Saturday, June 20, 2015 will set the stage for the Prince Hall Grand Lodge’s annual Grand Sessions. This is not just any old Grand Session though, this year Grand Master, Sandford Culmer and his biggety, Puppet Master/Ventriloquist cousin, Carl Culmer, will vacate office and be GONE WITH THE WIND like Scarlet O’Hara and her lover, Rhett Butler.
ITS PRINCE HALL ELECTION YEAR!!! Stupid, silly season!! The season will be finished and the deal will be sealed on or before Tuesday, June 23, 2015. A new Grand Master will arrive in Prince Hall Masonic Paradise and a new era will begin. Well at least that’s what the desperate brothers are hopeful of. They have been in the land of famine for about four years – thirsty and malnourished. They hope now for manna from heaven with a new Grand Master in place.

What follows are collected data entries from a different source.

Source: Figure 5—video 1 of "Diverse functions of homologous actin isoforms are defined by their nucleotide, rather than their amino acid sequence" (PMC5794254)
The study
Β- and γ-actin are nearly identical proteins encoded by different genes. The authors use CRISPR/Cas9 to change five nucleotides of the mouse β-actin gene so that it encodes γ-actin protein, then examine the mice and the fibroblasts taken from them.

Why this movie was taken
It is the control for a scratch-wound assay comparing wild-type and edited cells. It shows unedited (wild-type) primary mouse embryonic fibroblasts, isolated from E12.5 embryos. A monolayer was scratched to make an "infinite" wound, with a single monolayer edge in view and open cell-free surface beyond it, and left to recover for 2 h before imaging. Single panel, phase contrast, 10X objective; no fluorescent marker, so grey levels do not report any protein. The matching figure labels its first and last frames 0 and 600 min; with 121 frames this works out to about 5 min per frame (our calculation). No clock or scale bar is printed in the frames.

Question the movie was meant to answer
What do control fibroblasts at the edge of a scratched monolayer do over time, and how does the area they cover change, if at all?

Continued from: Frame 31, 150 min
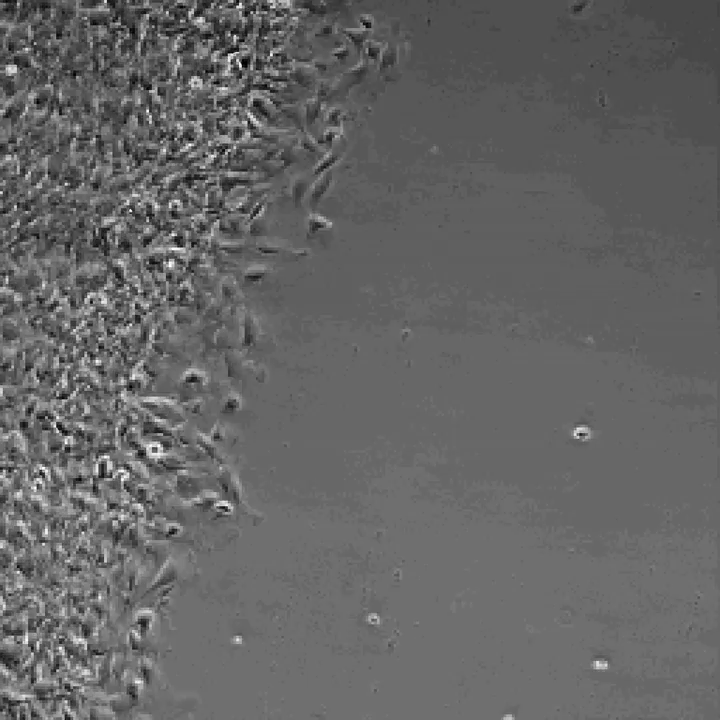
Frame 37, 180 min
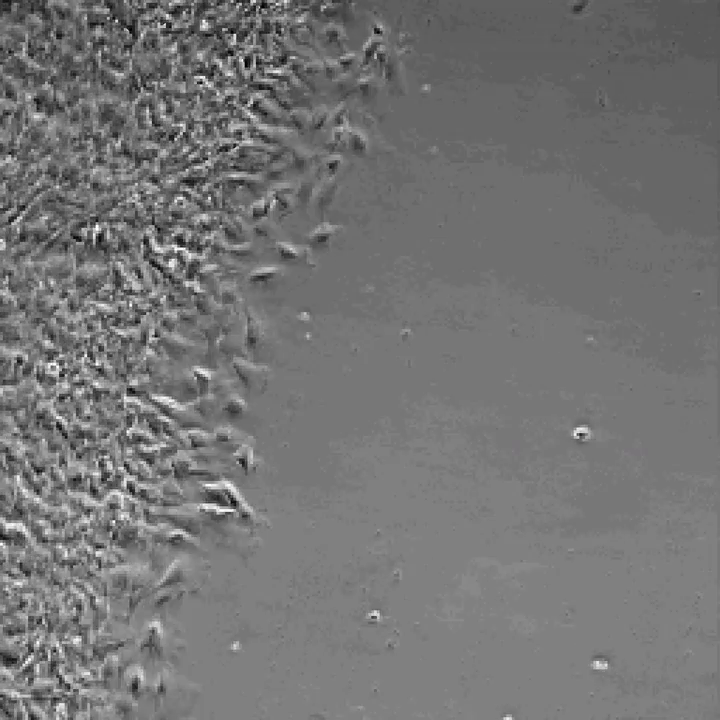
Edge fibroblasts are now bringing their bodies up behind their protrusions. Below the spindle-shaped cells, the long thin process stays extended through 165 min. From 170 min a compact body occupies its outer part while the strand behind it shortens and fades, so the rear has probably released as actomyosin pulled the cell forward. This favours the cell trailing a long tail over my swollen-tip reading at 135 min.

Near the tapered cell, whose tip barely moves, another body shifts stepwise outward and forms a compact, triangular edge cell by 175 min. Covered area grows cell by cell, while most settled bodies stay fixed.

The fibroblast that became compact at 145 min elongates again from about 170 min without dividing, and ends slightly farther out as a distinct wedge; its rounding was therefore probably contraction during crawling. A second rounded cell just below, present since 135 min, widens at 160 min and blends into its neighbours by 165 to 170 min, with no clear daughters. At the tapered cell's base, a rounded cell gives way to two adjacent bright bodies by 165 to 170 min, then two elongated profiles at 180 min. Division is plausible, but one cell respreading beside a neighbour is too. The deeper pair stays paired until about 160 min before its rims fade, which fits flattening daughters, though the crowd hides their fate.

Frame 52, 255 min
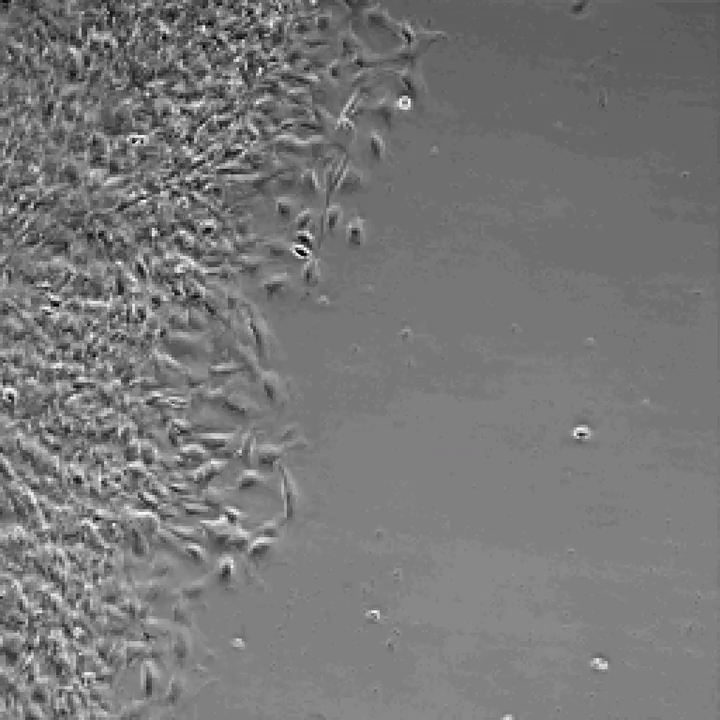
The edge fibroblasts have gained ground along most of the margin over these 75 minutes, about two rounded-cell diameters on average, while the settled bodies farther out in the gap stay fixed. Occupied ground rises from about 40% to 44% of the field, continuing the advance that began at the start. The gain is still uneven: in the upper margin, cells separate into a loose network joined by thin processes, and one sends a sharp process farther into the gap. Thin, flat areas widen behind the leaders, so advance probably comes from crawling and spreading more than from new cells.

At the tapered cell's outer end, a compact body seen at 220 min lengthens by 240 min into a slender arc along the margin. Adhesions at its two ends, with contractile tension between them, could produce that shape. The smooth area behind it may be thin lamella or bare substrate, so its contribution to covered area is uncertain.

Within the mid-sheet, a rounded cell holds its place from 215 to 230 min, becomes two-lobed by 235 min, then lies as two adjacent elongated profiles. This is the strongest division candidate yet. At the upper edge, an elongated cell rounds within five minutes, between 230 and 235 min, and stays rounded and undivided to 255 min, as a cell entering mitosis would.

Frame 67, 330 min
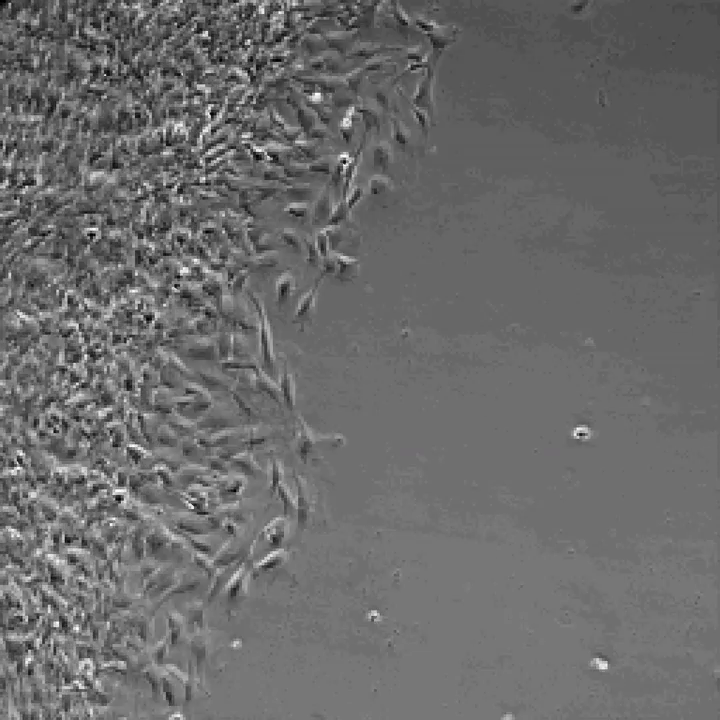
The edge fibroblasts keep advancing, and followers fill the loose network behind them, so covered ground grows both outward and between leaders. Midway along the margin, one cell shows a full crawling cycle. Its faint, forked process already reaches into the gap at 255 to 270 min; the body compacts and moves up behind it by 280 min; then the process extends again, step by step, to 330 min. Protrusion and translocation therefore alternate, with protrusion leading. Elongated cells line the margin on either side, perhaps aligned by tension between them. The slender arc moves only slightly outward, while another cell crawls up from the lower margin at 290 to 300 min and lies as a spindle in the smooth area behind it; followers are occupying that ground.

Two edge cells now give convincing division sequences. The upper-edge cell, rounded since 235 min, becomes a doublet at 265 to 270 min and two separate bodies by 280 min, which move apart and flatten. By the tapered processes, a bright oval cell becomes two small rounded bodies at 265 min while its neighbour remains visible as a third, so the neighbour is not one of the pair. Division may add cells, but the outward gain still looks mainly migratory. Newly rounded cells in the upper network remain unresolved.

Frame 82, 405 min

King White Beard, Lesley Dean, is set to move up the ladder as Grand Master with Cowboy X, banker, Kendrick Brathwaite as his deputy. Shouts of excitement should not be heard quite yet as both men are said to have two of the lodge’s sisters pregnant. Brothers and sisters were kicked out of Prince Hall for sweethearting but married men bigging up sisters is of no problem to this hypocritical Order.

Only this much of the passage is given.